Volume 14, Number 1, February 2023, pages 1-3


Biomarker Research in World Journal of Oncology

Kazuaki Takabea, b, c, d, e, f, g, Matthew G.K. Benescha

aDepartment of Surgical Oncology, Roswell Park Comprehensive Cancer Center, Buffalo, NY 14263, USA
bDepartment of Surgery, University at Buffalo Jacobs School of Medicine and Biomedical Sciences, The State University of New York, Buffalo, NY 14263, USA
cDepartment of Breast Surgery and Oncology, Tokyo Medical University, Tokyo 160-8402, Japan
dDepartment of Gastroenterological Surgery, Yokohama City University Graduate School of Medicine, Yokohama, Kanagawa 236-0004, Japan
eDepartment of Surgery, Niigata University Graduate School of Medical and Dental Sciences, Niigata, Japan
fDepartment of Breast Surgery, Fukushima Medical University, Fukushima, Japan
gCorresponding Author: Kazuaki Takabe, Roswell Park Comprehensive Cancer Center, Buffalo, NY 14263, USA

Manuscript submitted February 18, 2023, accepted February 21, 2023, published online February 26, 2023
Short title: Biomarker Research in World Journal of Oncology
doi: https://doi.org/10.14740/wjon1577

In this issue of World Journal of Oncology, Desai et al review carcinoembryonic antigen (CEA), carbohydrate antigen-19-9 (CA19-9), CA125, prostate surface antigen (PSA) and other cancer biomarkers [1], and Chen et al report vascular endothelial growth factor-C (VEGF-C) as a lung adenocarcinoma prognostic biomarker [2]. Biomarker research has gained such popularity during the last 30 years that the publication count on the topic increases exponentially every year. There were more than 74,000 publications in 2022 alone, and more than 1,100,000 manuscripts total with the keyword “biomarker” searchable in the PubMed database (searched February 2023). According to the United States National Cancer Institute, “biomarker” is defined as “A biological molecule found in blood, other body fluids, or tissues that is a sign of a normal or abnormal process, or of a condition or disease. A biomarker may be used to see how well the body responds to a treatment for a disease or condition.” As such, cancer biomarkers can be functionally classified into diagnostic (screening) biomarkers, prognostic biomarkers, and predictive biomarkers, where the latter two are the ones that most people presume when the word “biomarker” is used in the context of cancer management. It is important to note that prognostic biomarkers are associated with cancer outcomes, while predictive biomarkers discriminate response to therapy. For instance, cancer staging defined by the American Joint Committee on Cancer (AJCC) is a prognostic biomarker, such that patients with stage IV cancer have worse survival compared to the other stages. Chen et al claim that VEGF-C is a prognostic biomarker because they found that when its gene expression was low, it was associated with better overall survival in lung adenocarcinoma. One example of a predictive biomarker is programmed death-ligand 1 (PD-L1) expression because anti-PD1 immunotherapy targets that mechanism, although it is reported that some patients respond to the therapy even without detectable PD-L1 expression for unknown reasons. Purwanto et al reported in World Journal of Oncology that PD-L1 gene expression was associated with worse overall survival in Indonesian triple-negative breast cancer patients who did not receive anti-PD1 immunotherapy, and thus PD-L1 was evaluated as a prognostic biomarker in this case [3]. This finding was not replicated in Mexican women [4].
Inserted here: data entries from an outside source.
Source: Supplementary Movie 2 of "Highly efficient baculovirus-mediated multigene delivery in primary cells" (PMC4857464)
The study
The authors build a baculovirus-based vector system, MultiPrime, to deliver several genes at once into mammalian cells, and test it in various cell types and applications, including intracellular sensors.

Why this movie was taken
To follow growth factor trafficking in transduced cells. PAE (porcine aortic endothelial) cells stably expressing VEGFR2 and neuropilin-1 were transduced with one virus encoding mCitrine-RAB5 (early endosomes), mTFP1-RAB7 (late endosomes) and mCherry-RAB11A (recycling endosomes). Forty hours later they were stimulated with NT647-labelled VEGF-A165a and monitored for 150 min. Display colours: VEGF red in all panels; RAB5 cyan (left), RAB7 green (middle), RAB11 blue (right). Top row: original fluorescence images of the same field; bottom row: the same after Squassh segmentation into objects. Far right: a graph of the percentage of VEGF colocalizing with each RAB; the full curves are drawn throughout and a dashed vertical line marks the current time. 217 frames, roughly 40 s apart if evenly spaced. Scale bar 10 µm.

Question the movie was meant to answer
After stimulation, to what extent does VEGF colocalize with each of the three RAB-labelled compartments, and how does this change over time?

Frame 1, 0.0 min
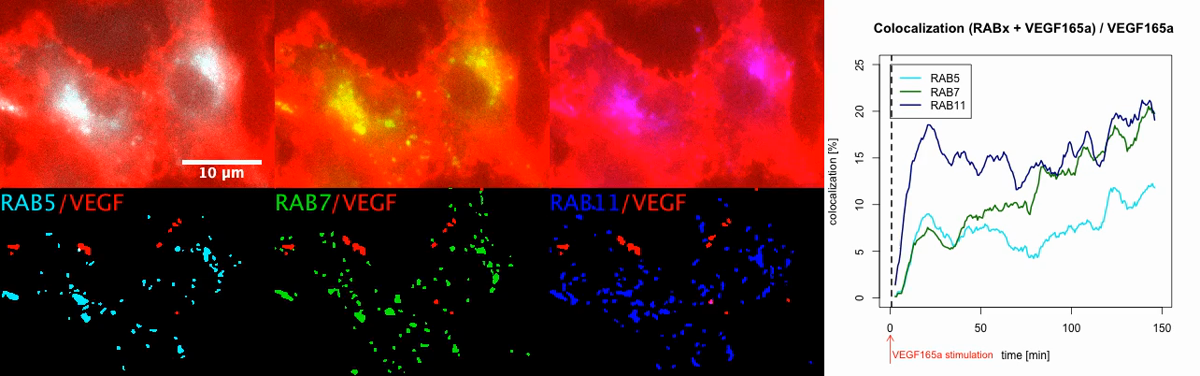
These endothelial cells are at the start of VEGF uptake, with ligand mostly still at their surface. VEGF-A165a can bind VEGFR2 and its co-receptor neuropilin-1 together, and in other endothelial work the complex is internalised into RAB5 early endosomes. From there it can be retained in compartments maturing toward RAB7, which lead to lysosomal degradation, or return to the membrane through RAB11 recycling endosomes, a route neuropilin-1 is known to favour [PMC3774154]. The experiment asks how labelled ligand divides among these compartments over time.

VEGF spreads broadly over the cells and outlines their ragged margins, as expected for ligand on surface receptors, but the cell-free gaps also glow strongly, so free dye contributes much of it. Segmentation finds only a few VEGF objects, mostly near cell edges; these could be surface clusters or first uptake sites. The endosomal system is already in place: all three RABs concentrate beside the nuclei, with RAB7 and RAB11 objects also scattered outward. The mixed colour there is not evidence of delivery, because diffuse VEGF signal overlies the RABs. The segmented objects are almost entirely separate, so no delivery is detected yet, although the haze, already saturating over more than a quarter of the field, would hide early endosomal ligand.

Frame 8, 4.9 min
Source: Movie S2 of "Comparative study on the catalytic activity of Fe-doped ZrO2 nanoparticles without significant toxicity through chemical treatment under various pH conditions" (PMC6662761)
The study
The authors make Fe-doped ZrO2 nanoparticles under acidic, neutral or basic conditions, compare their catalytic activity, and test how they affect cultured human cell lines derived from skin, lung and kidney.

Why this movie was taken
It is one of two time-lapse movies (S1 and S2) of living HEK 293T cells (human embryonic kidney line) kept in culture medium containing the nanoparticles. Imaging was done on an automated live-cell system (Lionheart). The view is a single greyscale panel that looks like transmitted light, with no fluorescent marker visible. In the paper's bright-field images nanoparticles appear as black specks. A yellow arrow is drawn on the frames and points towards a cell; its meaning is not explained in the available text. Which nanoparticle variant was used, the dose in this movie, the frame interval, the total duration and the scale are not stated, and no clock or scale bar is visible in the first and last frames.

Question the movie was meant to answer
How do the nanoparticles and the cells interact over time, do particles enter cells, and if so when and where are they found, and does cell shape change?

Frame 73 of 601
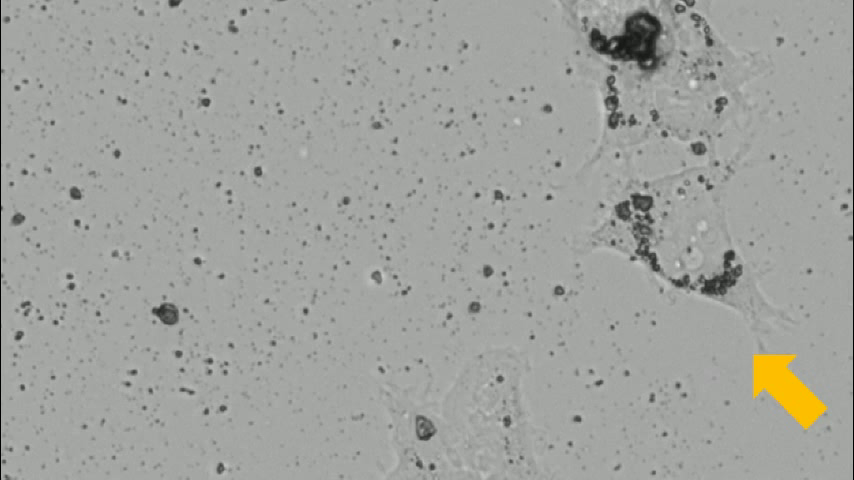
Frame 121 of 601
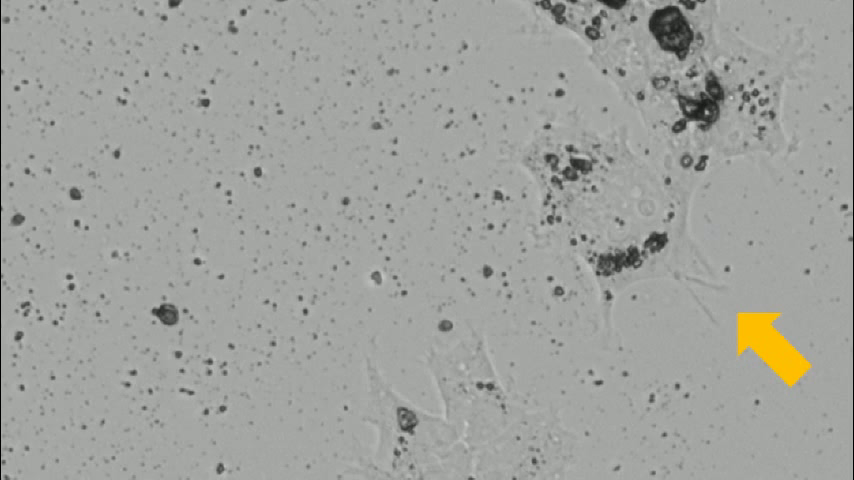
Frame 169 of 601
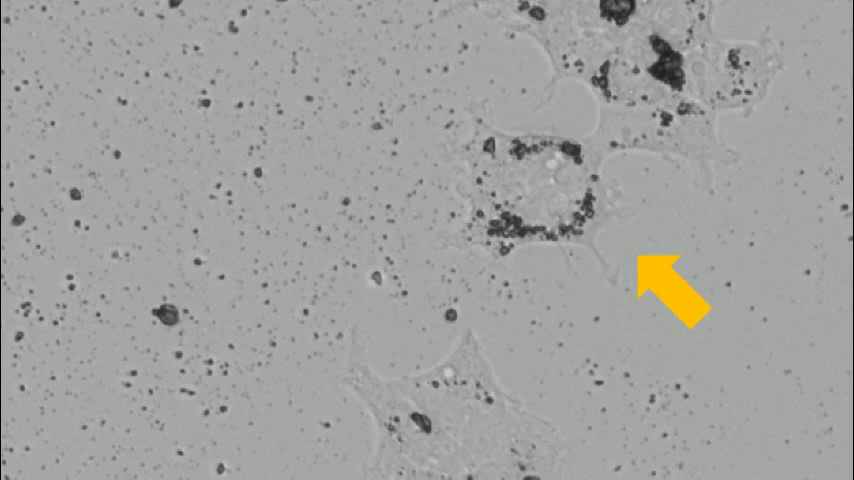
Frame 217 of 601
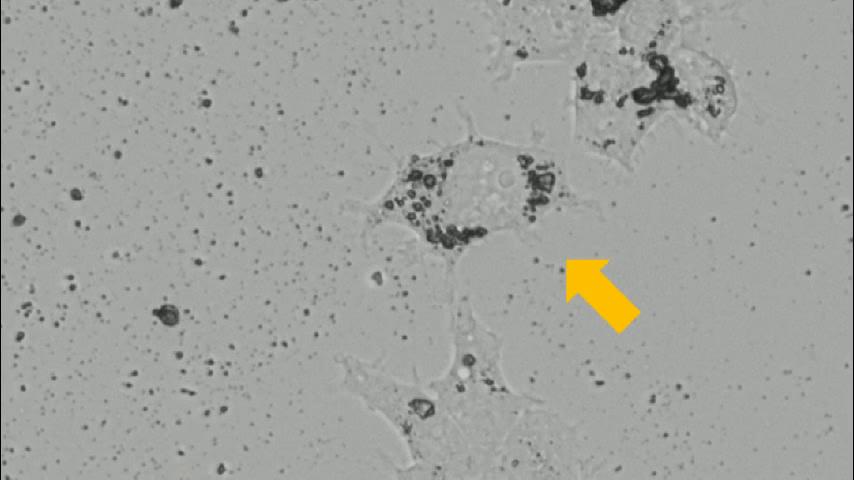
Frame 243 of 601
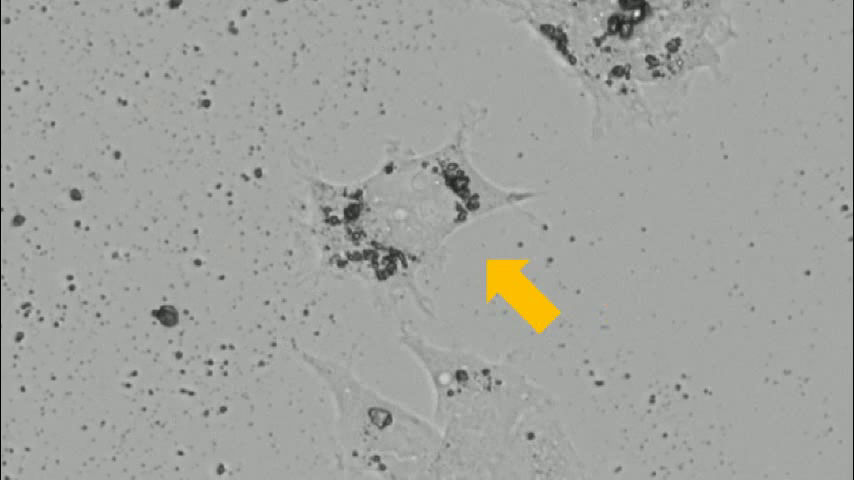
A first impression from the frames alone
One settled aggregate can be followed from open dish into a lower cell, apparently pulled in stepwise by a process. The notes mention pieces of this sequence, but together they are the closest the movie comes to an uptake event. The aggregate keeps its place up to frame 73. At 121 it has shifted as the lower cell sends out pointed processes. At 169 it lies near the process tip. At 217 it sits within the tall process, nearer the cell body, and at 243, 291 and 339 a similar body lies progressively deeper. At 387 an aggregate of similar look is carried in the rounded cell. Nearby specks stay fixed, so stage drift does not explain it. Inference: a protrusion caught the aggregate and retrograde actin flow or process retraction brought it inward, with later engulfment possible. This partly changes the summary's statement that uptake was never caught: capture and inward transport are probably recorded, although membrane closure is not.

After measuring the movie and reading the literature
A particle clump ends up within a cell's outline
In a slideshow of widely spaced still images, one clump of nanoparticles on the dish shifts beside a kidney cell and later a matching clump lies within that cell's outline, but the images show neither the moment of contact nor whether the clump is inside the cell or stuck to its surface.

What cannot be tested comes first. Nothing in this movie marks a membrane, actin or depth, and no still shows the cell touching the clump before it lies in the process. Engulfment and pulling by actin flow are therefore untested.

The file has 601 frames but only 13 stills, joined by half-and-half dissolves. One clump of nanoparticles was followed beside one cell. Drift is at most about 3 px and uniform, and static specks mostly match to under 1 px. The clump is fixed between the first two stills (0.2 px), then jumps 34 px, returns 12 px, and next appears 48 px away within a tall process of the lower cell.

Is it the same clump? At the fourth still it is the only free clump of its size near that process; it vanishes as a compact matching body appears. Against this, its darkness rises by about 40%, and the cell already held a cluster of similar area one still earlier. I put identity across that gap at about 0.75.

Did the cell move it? Just below the clump 1 of 5 specks stayed between the second and third stills; above it 10 of 12 stayed (p = 0.028 in a check, boundary chosen afterwards). This suggests that a cell edge came up and withdrew between pictures. It is suggestive, not seen.

The stepwise inward transport is mostly not there. Relative to a vacuole in the same cell the clump goes from 58 px to about 13 px in one interval and then remains near 16 px. Later shifts largely follow the cell. In the rounded cell the body lies at the margin.

The complete sequence was found in 0 of 3 other movies, two of which have little settled material. In Movie S3 one clump shifted 25 px and 23 px as a cell passed, while two neighbours stayed. A similar clump was later 26 px away with the nearest cell about 40 px off, and moved once more, ending on the dish. So clumps can move without visible contact and without being kept, which weakens both the contact and the uptake inference. Of 330 static specks in that movie 57 were lost, mostly where cells had been.

The source paper cites this movie for internalization but describes no such event in the passages read, and figures 1-4 and 9 do not show it. Motile cells collecting settled TiO2 aggregates or beads is known. This is one modest example of a known behaviour.

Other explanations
1. Different objects: the dish clump left or went to the arrowed cell, and the in-process body is a regrouping of bodies the cell already held. For: in-cell groups of similar area exist (150 px at S3, 149 px at S5), a second free clump (485,271) vanished at S3-S4 as the arrowed cell arrived, and the S4-S5 gap is unsampled. Against: the S4 in-cell bodies are small and separate (largest 95 px at the looser threshold), and small bodies are still there at S5 next to the new compact one. About 0.2.
2. Drift, focus or dissolve artefact. Against: plateau stills were used and static specks match to under 1 px. Under 0.02 for the movement; focus may explain size and ring changes.
3. Loose clump moved by flow or vibration, not by a cell. For: no visible contact, partial return, and repeated shifts of a Movie S3 clump while no cell lay on it. Against: immediate neighbours stayed fixed in both movies. About 0.2 for the S2-S3 step.
4. Carried on the surface and never engulfed. For: body at the margin in S9, no membrane marker, Movie S3 clumps left behind. About 0.5, not excluded.
5. Actin flow, process retraction, or the process growing around the clump: not separable.

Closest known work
Nearest: PMC5634699 (opened, passages): TiO2 aggregates with NIH/3T3 and A549 in time-lapse. Same: settled dark aggregates become attached to and move with motile cells, ring the nucleus, and are shared at mitosis; for A549 the authors say it is unclear whether they are inside or on the surface, and larger ones detach. Differs: TiO2, other lines, no single aggregate followed in the passages read. Left as new here: one followed clump in HEK 293T with Fe-doped zirconia, n = 1.
PMC2195451 (opened, passages): phagokinetic tracks, motile cells clear settled beads from their path. Differs: beads, migration readout.
PMC2518865 (opened, passages): HPV-16 particles carried inward on filopodia and retraction fibres of HeLa by actin retrograde flow, with inhibitor tests. Differs: 55 nm virus, seconds-scale imaging.
PMC7591791 (abstract only): carbon microparticle uptake by HeLa and HEK 293.

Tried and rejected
Continuous motion: rejected, 13 dissolved stills. Drift: rejected. Progressive deepening after S5: not supported. Growth by collecting specks: confounded by focus and merging. My first statement that no in-cell body of similar size existed was too strong: a merged group of 150 px is present at S3. My first statement that the Movie S3 clump stayed put after being dragged was incomplete: a similar clump is at about (580,208) in still 13 and (616,194) from still 14, so it moved again if it is the same one. Movie S3 stills 6 and 7 are nearly identical (difference 1.35 against 3.1-4.4), so they count as one. Following the body through division: identity uncertain. Cell-swept clearing as a control: some far-left specks are also lost (79 to 51), partly as the arrowed cell arrives there.

The expressions of breast cancer biomarkers such as the estrogen receptor and the human epidermal growth factor 2 (HER2) receptor determine whether the target therapies (hormonal therapy and anti-HER2 targeted therapy, respectively) are applicable, and therefore they are predictive biomarkers. Indeed, the distribution of these biomarkers in Nigerian women was reported by Adeniji et al [5], in Jamaican women by Copeland et al [6], and in Mexican women by Macari et al [7] in World Journal of Oncology. Estrogen receptor status is a critical predictive biomarker not only for hormonal therapies that directly interact with the receptor or its signaling, but for other targeted therapies such as cyclin-dependent kinase (CDK) 4 and 6 inhibitors that also have therapeutic effects only in this population [8, 9].

Given the powerful predictive biomarkers of estrogen, progesterone, and HER2 receptors expressions, it is typical for breast cancer to be divided into subtypes that correspond to receptor expression status: 70% are luminal (estrogen receptor-positive), 10-15% are HER2-overexpressing, and 10-20% are triple-negative. This typical classification scheme is changing with a recognition of a new predictive biomarker, “HER2-low”. Traditional HER2-targeted therapy using trastuzumab or pertuzumab was indicated only for HER2-overexpressed breast cancers determined as 3+ staining by immunohistochemistry or 2+ staining by immunohistochemistry and positive by fluorescent in situ hybridization (FISH). However, Modi et al recently reported in the New England Journal of Medicine (July 2022) that HER2-low tumors, currently defined as HER2 1+ or 2+ by immunohistochemistry with negative FISH, are treatable using trastuzumab deruxtecan, a HER2 targeting antibody-topoisomerase 1 inhibitor conjugate [10]. Apparently, approximately 50-60% of non-HER2 overexpressing and 35% of triple-negative breast cancers are HER2-low [11, 12]. To this end, the predictive biomarker distribution in breast cancer is now 50% HER2-low, 25% luminal, 15% HER2 overexpressing, and 10% triple-negative [13].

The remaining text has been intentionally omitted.